Protein targets include:
Receptors
Ion channels
Enzymes
Carrier proteins
Except antitumour drugs that bind to DNA
Drug receptor complex
- A drug-receptor complex forms when a drug (ligand) binds to a specific macromolecule (receptor), initiating a biological response.
- These interactions are often reversible, and the magnitude of the response is proportional to the number of occupied receptors
- Most receptors have naturally occurring molecules that bind to them - Endogenous (occurs naturally, made inside the patient)
- Molecules can be designed to bind to the same receptor - Exogenous (Introduced from outside the patient)
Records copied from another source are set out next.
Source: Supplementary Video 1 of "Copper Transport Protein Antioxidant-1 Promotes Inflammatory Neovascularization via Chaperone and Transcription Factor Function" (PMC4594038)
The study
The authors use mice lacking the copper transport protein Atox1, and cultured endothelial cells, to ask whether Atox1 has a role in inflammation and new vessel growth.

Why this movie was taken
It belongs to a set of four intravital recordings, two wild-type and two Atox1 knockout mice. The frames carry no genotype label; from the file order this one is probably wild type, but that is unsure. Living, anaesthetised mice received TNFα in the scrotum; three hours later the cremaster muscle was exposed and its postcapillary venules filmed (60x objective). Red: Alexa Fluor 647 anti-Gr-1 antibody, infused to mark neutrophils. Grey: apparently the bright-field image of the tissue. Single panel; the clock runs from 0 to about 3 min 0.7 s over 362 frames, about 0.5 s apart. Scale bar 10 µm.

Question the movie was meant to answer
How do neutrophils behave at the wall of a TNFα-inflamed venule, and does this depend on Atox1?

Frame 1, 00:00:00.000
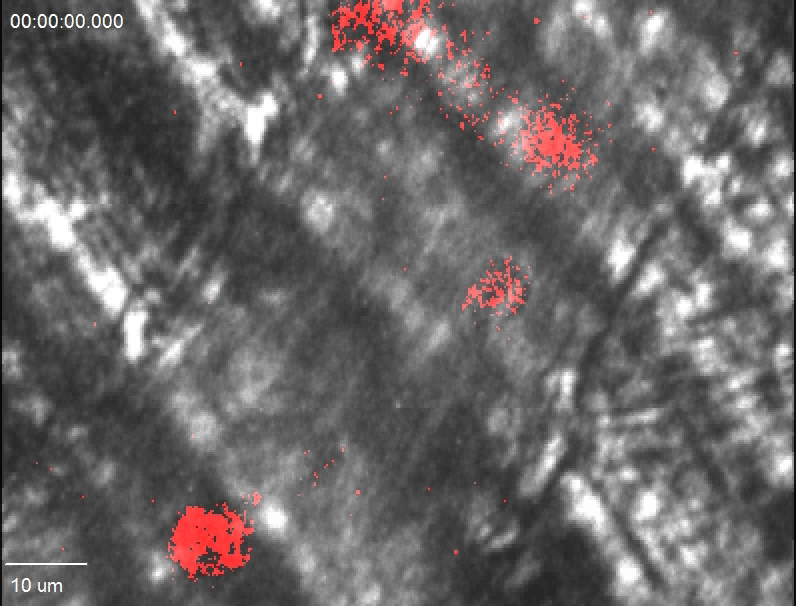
A venule draining mouse cremaster muscle is three hours or more into a TNFα response. Its endothelium is the gatekeeper: from other work, TNFα makes these cells display P- and E-selectin, which catch passing neutrophils and let them roll, and ICAM-1 and VCAM-1. Chemokines on the wall then activate neutrophil β2 integrins, which bind ICAM-1, so the cells arrest, crawl and eventually squeeze out between endothelial cells. Atox1 carries copper to secretory-pathway enzymes and also acts in the nucleus as a copper-dependent transcription factor [PMC5036036]; in cultured endothelium, extra nuclear Atox1 makes more monocytes stick [PMC9496719]. If it does the same here, its loss should leave fewer neutrophils held at the wall. The frames do not say whether this animal is wild type or knockout.

The vessel, roughly 40 µm wide, crosses the field obliquely between textured muscle. The bright bands that cross it nearly at right angles are probably edges of muscle fibres above or below it, not vessel walls. Neutrophils are already present: anti-Gr-1 marks one compact, roughly 9–10 µm rounded cell beside one of these bands, inside the vessel's outline, and looser patches of signal elsewhere. The rounded cell has not visibly flattened or polarised; the speckled patches are probably cells out of focus or weakly labelled. Gr-1 antibody can also bind some monocytes. One frame cannot separate rolling from firm adhesion, or show which face of the vessel the rounded cell sits on; how long each cell stays put will tell.

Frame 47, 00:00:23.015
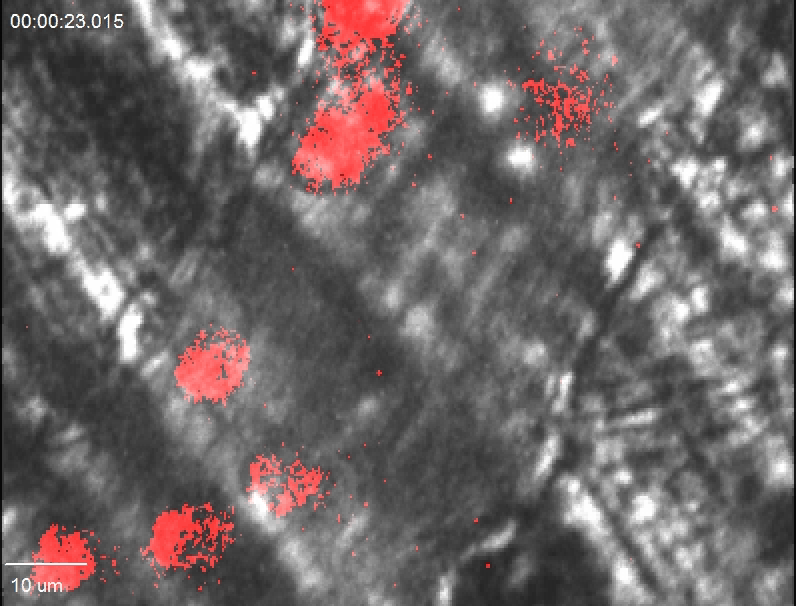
The TNFα-activated endothelium is catching neutrophils and letting them roll, so most cells on the wall are now moving. Rounded Gr-1-positive cells enter at the upstream end, pass the compact cell noted earlier and continue downstream, parallel to the streaks of flowing blood. One covers about 30 µm in 7–8 s, roughly 4 µm/s, and others reach about 6 µm/s. Free-flowing cells in venules are much faster, so these are probably held by selectin bonds that form upstream and break at the rear; in other work, β2 integrins in an intermediate state slow rolling further [PMC8417109].

The compact cell is within about 3 µm of its first position after 23 s, probably integrin-arrested, although its signal dipped near 7.5 s, so a focus change or replacement is possible. Rolling cells pass on both sides of it, so it sits on the near or far face of the vessel rather than at a side wall. It is still round, with no clear exit.

Not every other cell rolls freely. Near the downstream end one bright cell creeps at about 0.3 µm/s from about 14 s, and a blurred patch across the vessel from it has barely advanced since about 8 s. The mid-vessel patch seen at the start has gone, so that one was probably a passing cell.

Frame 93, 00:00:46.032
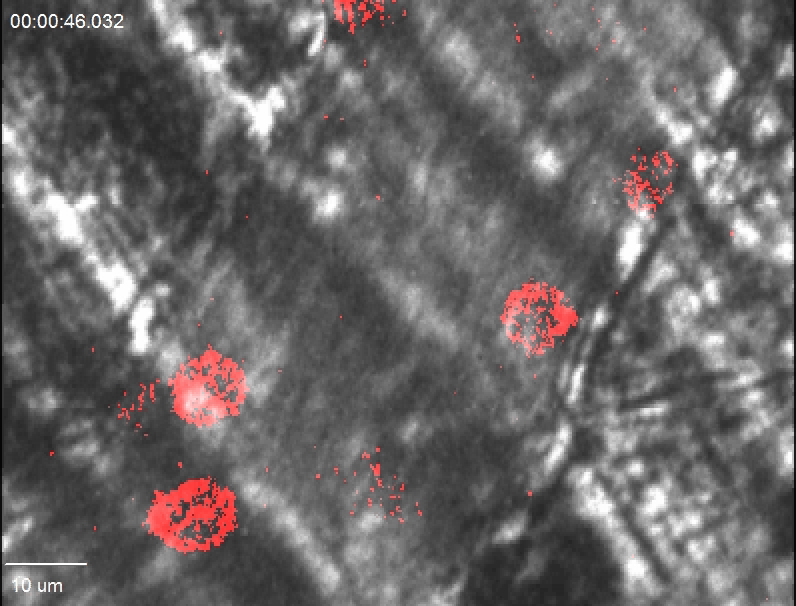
The inflamed wall is now doing two things at once: it holds one neutrophil firmly while others keep rolling past. The held cell stays within a few µm of its place through 46 s, and its fluctuating Gr-1 signal is probably a focus effect, which makes the replacement I raised earlier less likely. β2 integrins bound to ICAM-1 probably carry its load against flow. It has not clearly spread or left the vessel.

Around 42 s a second neutrophil lies against it, then creeps on at about 2 µm/s and is clear of that spot 4 s later, while the held cell stays put. That suggests both are on the luminal side, although cells at different depths could overlap.

Rolling cells arrive singly and in touching pairs, and some also appear near the far side wall. Probable matches mostly move at about 3–7 µm/s, with one pair leaving view within 4 s, so speeds vary. Several cells slow as they pass the held cell and speed up beyond it. Pairs may reflect neutrophils catching each other through L-selectin and PSGL-1, or chance crowding.

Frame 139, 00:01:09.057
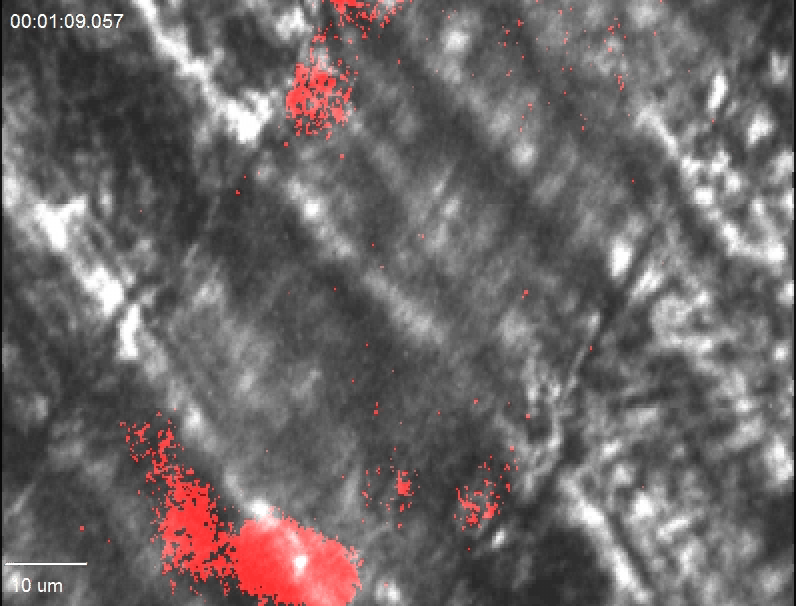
The venule wall keeps both kinds of contact going: one neutrophil stays held while a burst of others rolls by. The held cell shifts by no more than a few µm through 69 s, past the 30 s cutoff often used to score firm adhesion. Another Gr-1-positive cell lies against it at 50 s, is gone by 53 s, and newcomers touch it from about 66 s. Its bonds, probably clustered β2 integrins on ICAM-1, withstand these contacts. It now looks longer and narrower, but overlap could explain this, so spreading remains unproven.

From about 51 to 62 s several neutrophils pass close together along the flow, mostly at about 3–7 µm/s if matched correctly. One label patch reaches about 16 µm, either touching cells or one stretched by flow.

A faint patch nearer mid-vessel appears as this burst passes, near 61 s, and then stays in place to 69 s while its neighbour rolls on. It is probably a neutrophil that has slowed or stopped outside the focal plane. Another faint cell appears beside the far side wall near 67 s.

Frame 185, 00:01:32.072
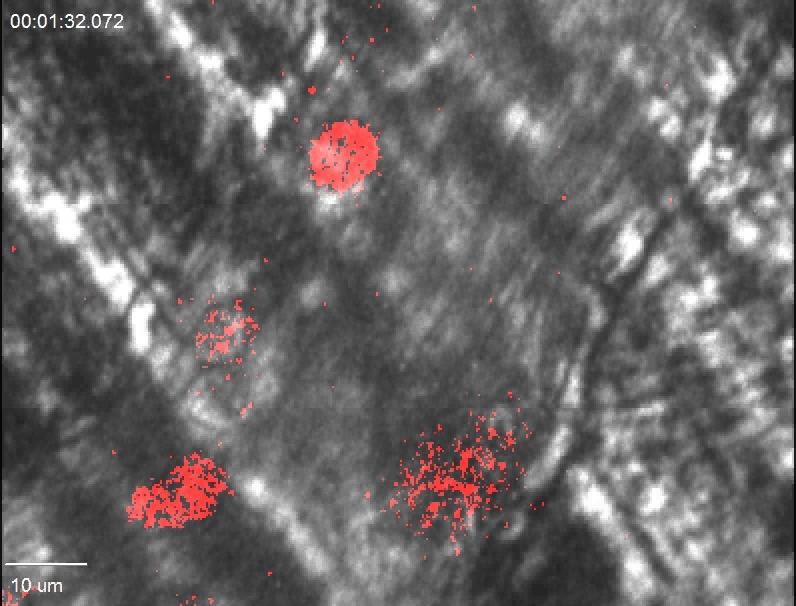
The inflamed wall now supports several neutrophils at different stages of capture, but few passing cells convert to arrest. The held neutrophil stays on through 92 s. It was compact and round at 73–76 s, so the longer shape I noted at 69 s was probably overlap with the touching cell. The newer oblong outline may be overlap too.

The cell beside the far side wall sharpens into a ring about 8 µm across, separate from the faint mid-vessel patch. It lingers until about 89 s but creeps roughly 5–9 µm downstream, about 0.3–0.5 µm/s, so it is braked rather than firmly arrested. Another bright Gr-1-positive cell upstream of it creeps downstream at a similar 0.5 µm/s from about 73 s, closing in until the two merge into one broad, weaker signal by 92 s. Motion this slow and steady suits integrin-assisted slow rolling.

Other neutrophils reach the held cell, including a touching pair near 84 s, and move on within seconds. Their selectin bonds probably break before chemokine signals fully activate their integrins. A large, diffuse cell or cluster crosses the vessel at 70–78 s, at roughly 6 µm/s. No exit is visible.

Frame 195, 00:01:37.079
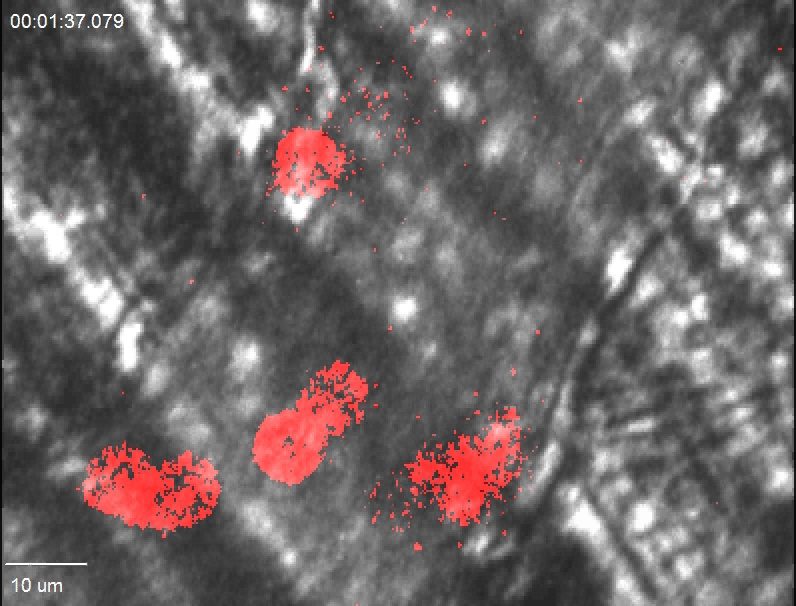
The TNFα-activated wall keeps rolling and holding separate even where the cells touch. Two neutrophils already beyond the held cell continue downstream at about 5 µm/s; one leaves view, and the other seems to have covered about 23 µm by 97 s. More arrive at the held cell by about 94 s. Two of these, if matched correctly, then roll on together at 5–6 µm/s, staying about 9–10 µm apart. Such similar speeds suggest similar selectin bonding, and in TNFα-treated cremaster venules β2 integrins also help to set rolling speed [PMC8417109].

The two-lobed, roughly 17 µm label at the held site is probably the held neutrophil, still in place, with a newcomer upstream against it, rather than one spread cell.

The broad label near the far side wall, probably the two slow cells in contact, fades around 96 s, as label blurs elsewhere too, then returns in place. This favours defocus over detachment. It advances only about 2 µm in 5 s, no faster than its earlier creep, so it remains strongly braked without proof of arrest. No rolling cell clearly converts to arrest, and no exit is visible.

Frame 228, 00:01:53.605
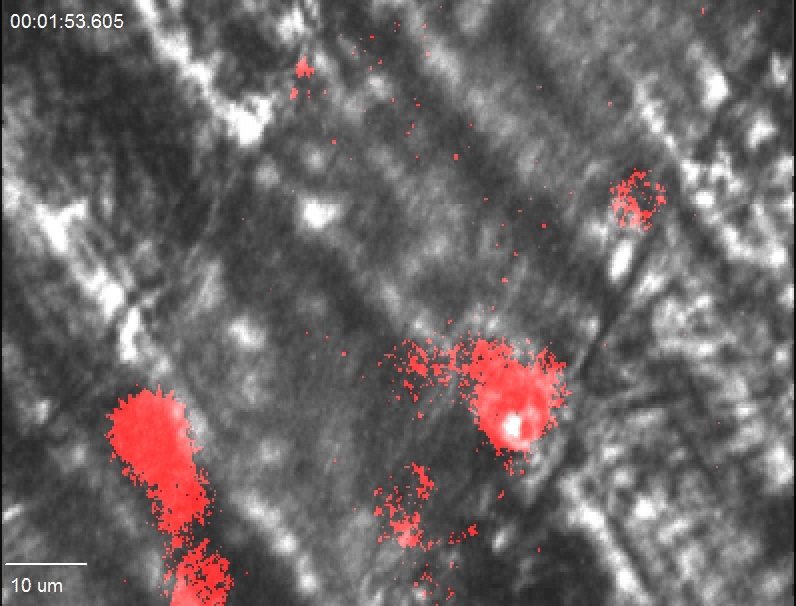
The inflamed wall keeps handing neutrophils along, and it now lets one of its slowest cells go. Near 102–103 s the leading neutrophil of the side-wall pair pulls free and rolls off along that wall at about 4 µm/s, while its partner stays behind as one round cell. Its selectin and integrin bonds probably gave way together, since it accelerates within a second. Newcomers roll up behind the partner from about 103 s; one passes on toward mid-vessel.

Elsewhere rolling continues: one cell, if matched correctly, enters near 107 s, passes between the two sites and covers about 32 µm by 113 s, roughly 6 µm/s.

The Gr-1 signal of the held neutrophil fades from about 101 s and almost vanishes at 103–105 s, while the side-wall cell stays bright. A label returns at the same spot by about 106 s. Defocus at a different depth could explain this, but so could replacement, so its continuous arrest is less certain than I suggested. Other cells now touch it in a chain.

Near the side wall, the outline at 108 s is again two touching lobes, favouring overlap over spreading. Both creep downstream, and by 113 s the rounded lead cell is about 9 µm beyond where the rear lobe lay. No exit is visible.

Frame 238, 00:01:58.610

- Endorphins (endogenous), Morphine (exogenous)- bind to opioid Mu receptors to relieve pain
Lock and key hypotesis
- The shape of the drug complements the shape of the receptor
Chemical specicifity
Affinity
The ‘strength’ of the binding between the drug and the receptor
Receptor superfamilies
- Membrane
- Ligand gated ion channels
- GPCR
- Integral tyrosine kinase linked receptors
- Intracellular
- Nuclear receptors
Ligand-gated ion channels (ionotropic receptors)
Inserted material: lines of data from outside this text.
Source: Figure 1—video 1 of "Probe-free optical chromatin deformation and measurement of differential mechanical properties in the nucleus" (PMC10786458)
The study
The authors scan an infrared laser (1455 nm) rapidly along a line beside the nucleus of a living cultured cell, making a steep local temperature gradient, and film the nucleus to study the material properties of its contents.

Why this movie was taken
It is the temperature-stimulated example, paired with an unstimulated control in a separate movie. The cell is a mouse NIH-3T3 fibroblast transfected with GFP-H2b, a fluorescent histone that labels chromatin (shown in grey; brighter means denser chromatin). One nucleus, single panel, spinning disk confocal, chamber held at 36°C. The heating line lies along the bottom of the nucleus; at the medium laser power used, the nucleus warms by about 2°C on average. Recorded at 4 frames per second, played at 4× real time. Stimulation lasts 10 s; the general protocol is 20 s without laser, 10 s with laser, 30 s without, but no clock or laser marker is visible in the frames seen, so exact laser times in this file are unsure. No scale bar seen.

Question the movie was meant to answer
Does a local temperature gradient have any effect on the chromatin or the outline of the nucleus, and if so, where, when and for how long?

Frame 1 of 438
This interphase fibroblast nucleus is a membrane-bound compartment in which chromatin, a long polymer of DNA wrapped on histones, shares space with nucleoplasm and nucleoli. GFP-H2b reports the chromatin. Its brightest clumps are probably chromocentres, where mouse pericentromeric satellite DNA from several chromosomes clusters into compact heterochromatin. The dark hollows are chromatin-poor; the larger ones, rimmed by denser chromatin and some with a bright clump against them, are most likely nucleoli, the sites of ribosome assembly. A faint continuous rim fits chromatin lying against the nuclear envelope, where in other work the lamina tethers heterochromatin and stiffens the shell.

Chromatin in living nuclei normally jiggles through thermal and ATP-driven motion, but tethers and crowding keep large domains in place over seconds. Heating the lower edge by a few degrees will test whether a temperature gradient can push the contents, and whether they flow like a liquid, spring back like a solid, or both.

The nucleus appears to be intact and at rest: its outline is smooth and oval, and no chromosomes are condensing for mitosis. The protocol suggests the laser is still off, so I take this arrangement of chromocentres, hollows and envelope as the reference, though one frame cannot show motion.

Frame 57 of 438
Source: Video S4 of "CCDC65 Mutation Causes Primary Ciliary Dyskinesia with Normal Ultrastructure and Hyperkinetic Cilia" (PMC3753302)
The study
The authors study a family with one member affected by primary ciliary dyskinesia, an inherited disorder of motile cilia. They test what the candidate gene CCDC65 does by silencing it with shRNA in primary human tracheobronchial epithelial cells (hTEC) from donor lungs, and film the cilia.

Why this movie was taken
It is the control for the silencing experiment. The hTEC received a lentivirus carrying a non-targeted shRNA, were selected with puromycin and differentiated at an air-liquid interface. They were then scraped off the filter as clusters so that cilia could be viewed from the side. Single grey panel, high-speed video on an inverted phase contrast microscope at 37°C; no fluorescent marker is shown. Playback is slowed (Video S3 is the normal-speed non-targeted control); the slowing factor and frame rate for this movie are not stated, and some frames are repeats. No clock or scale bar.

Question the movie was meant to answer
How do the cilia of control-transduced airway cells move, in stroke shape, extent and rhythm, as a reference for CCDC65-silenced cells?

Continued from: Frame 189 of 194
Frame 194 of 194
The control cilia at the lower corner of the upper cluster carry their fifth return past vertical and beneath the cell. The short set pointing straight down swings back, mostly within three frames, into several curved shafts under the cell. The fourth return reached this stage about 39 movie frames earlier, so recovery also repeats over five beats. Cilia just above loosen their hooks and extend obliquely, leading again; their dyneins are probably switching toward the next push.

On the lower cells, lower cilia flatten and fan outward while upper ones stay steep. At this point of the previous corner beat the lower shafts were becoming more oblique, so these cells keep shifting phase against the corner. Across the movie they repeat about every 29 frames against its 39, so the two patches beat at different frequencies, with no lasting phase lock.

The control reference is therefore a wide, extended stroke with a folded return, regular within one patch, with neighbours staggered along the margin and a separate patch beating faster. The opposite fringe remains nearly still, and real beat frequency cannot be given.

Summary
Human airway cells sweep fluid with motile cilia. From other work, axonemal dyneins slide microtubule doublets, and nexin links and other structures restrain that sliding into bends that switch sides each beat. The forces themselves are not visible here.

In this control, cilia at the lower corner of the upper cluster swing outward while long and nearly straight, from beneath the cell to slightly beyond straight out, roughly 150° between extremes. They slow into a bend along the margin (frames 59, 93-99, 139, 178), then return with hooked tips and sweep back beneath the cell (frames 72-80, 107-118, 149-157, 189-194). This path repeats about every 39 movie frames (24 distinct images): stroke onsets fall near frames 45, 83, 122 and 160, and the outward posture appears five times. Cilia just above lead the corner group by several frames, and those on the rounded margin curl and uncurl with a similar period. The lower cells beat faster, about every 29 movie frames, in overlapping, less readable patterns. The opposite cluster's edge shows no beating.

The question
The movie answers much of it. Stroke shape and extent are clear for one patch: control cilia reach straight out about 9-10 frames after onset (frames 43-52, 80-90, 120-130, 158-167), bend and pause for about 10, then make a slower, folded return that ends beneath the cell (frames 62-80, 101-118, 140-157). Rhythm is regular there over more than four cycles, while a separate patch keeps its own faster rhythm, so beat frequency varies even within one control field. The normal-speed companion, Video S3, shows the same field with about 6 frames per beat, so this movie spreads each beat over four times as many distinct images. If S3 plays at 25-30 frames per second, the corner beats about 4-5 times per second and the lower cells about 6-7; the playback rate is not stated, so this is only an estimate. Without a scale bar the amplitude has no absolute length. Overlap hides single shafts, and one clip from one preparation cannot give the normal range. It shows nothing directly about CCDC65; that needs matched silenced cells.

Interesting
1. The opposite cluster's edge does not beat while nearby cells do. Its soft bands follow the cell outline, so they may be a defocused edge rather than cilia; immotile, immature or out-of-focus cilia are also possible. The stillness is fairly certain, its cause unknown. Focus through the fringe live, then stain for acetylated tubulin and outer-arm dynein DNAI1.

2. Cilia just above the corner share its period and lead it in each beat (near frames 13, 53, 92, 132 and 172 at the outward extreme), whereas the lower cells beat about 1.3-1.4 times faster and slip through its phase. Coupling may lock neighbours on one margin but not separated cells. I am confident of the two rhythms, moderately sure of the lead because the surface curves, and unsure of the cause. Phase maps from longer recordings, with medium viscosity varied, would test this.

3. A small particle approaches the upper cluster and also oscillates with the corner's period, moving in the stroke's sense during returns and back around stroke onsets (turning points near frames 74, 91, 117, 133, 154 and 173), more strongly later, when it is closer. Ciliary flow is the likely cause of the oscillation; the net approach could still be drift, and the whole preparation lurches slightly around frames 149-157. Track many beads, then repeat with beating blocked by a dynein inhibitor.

- Ligand binds to receptor causes either hyperpolarisation or depolarisation leading to cellular effect
- Example= ACh (agonist= pilocarpine, antagonist= atropine/solifenacin)
- Miliseconds
G-Protein Coupled Receptors (GPCRs)
- A signaling molecule binds to the GPCR. The GPCR changes shape. The GPCR activates a G protein. The G protein activates second messengers. The second messengers trigger a series of events that change cell function (adrenoreceptors= salbutamol)
- Seconds
Kinase-linked receptors
- Tyrosine kinase receptors (RTKs) are transmembrane proteins that, upon ligand binding, activate their intracellular tyrosine kinase domain, leading to a cascade of protein phosphorylation events that transmit signals to the cell nucleus, regulating processes like growth, differentiation, and metabolism
- Brumetanib is an example
Nuclear receptors
- Nuclear receptors are ligand-activated transcription factors that, upon binding to specific ligands (like hormones), translocate to the nucleus, bind to DNA response elements, and regulate gene expression, influencing various biological processes
- Oestrogen, thyroid hormone
Effect of adrenoreceptors in different tissues
Agonists, antagonists and partials
- ** Agonists: are drugs that bind to their target receptor and produce
the desired response.
Partial agonists: bind to the target and activate them but produce a response that is less than that which we would expect from a full agonist
Antagonists:** have affinity for the receptor and bind to it but have no efficacy
Antagonists
Competitive: drugs that bind to the chemical target and prevent
activation by the normal target agent. e.g. naloxone at Mu opioid receptor
Non-competitive: drugs that do not necessarily bind to the chemical target but at some other point in the chain of events to block target activation. e.g. ketamine at NMDA receptors
Irreversible: drug binds to the receptor so strongly that it permanently deactivates the receptor. e.g. aspirin at COX
Chemical: the agonist and the antagonist bind together rather than
either binding to a receptor. The agonist is thus, deactivated. Ca + doxycycline
Physiological: bind to a different receptor for another physiological action that counteracts the first drug.
e.g. histamine binds to H1 & H2 receptors and causes vasodilation; adrenaline binds to α1 adrenergic receptors in vessels resulting in vasoconstriction.
Other terms
Efficacy: maximal response a drug produces determines its efficacy
Potency: if two drugs produce the same response but one does this at a lower dose it has greater potency
Up regulation: if deprived of stimulation by an agonist the number of receptors increases
Down regulation: continuous exposure to an agonist causes the number of receptors to decrease
* Specificity- Ability of a drug to combine with a particular type of receptor
* Affinity-The closeness of the fit between the drug & receptor.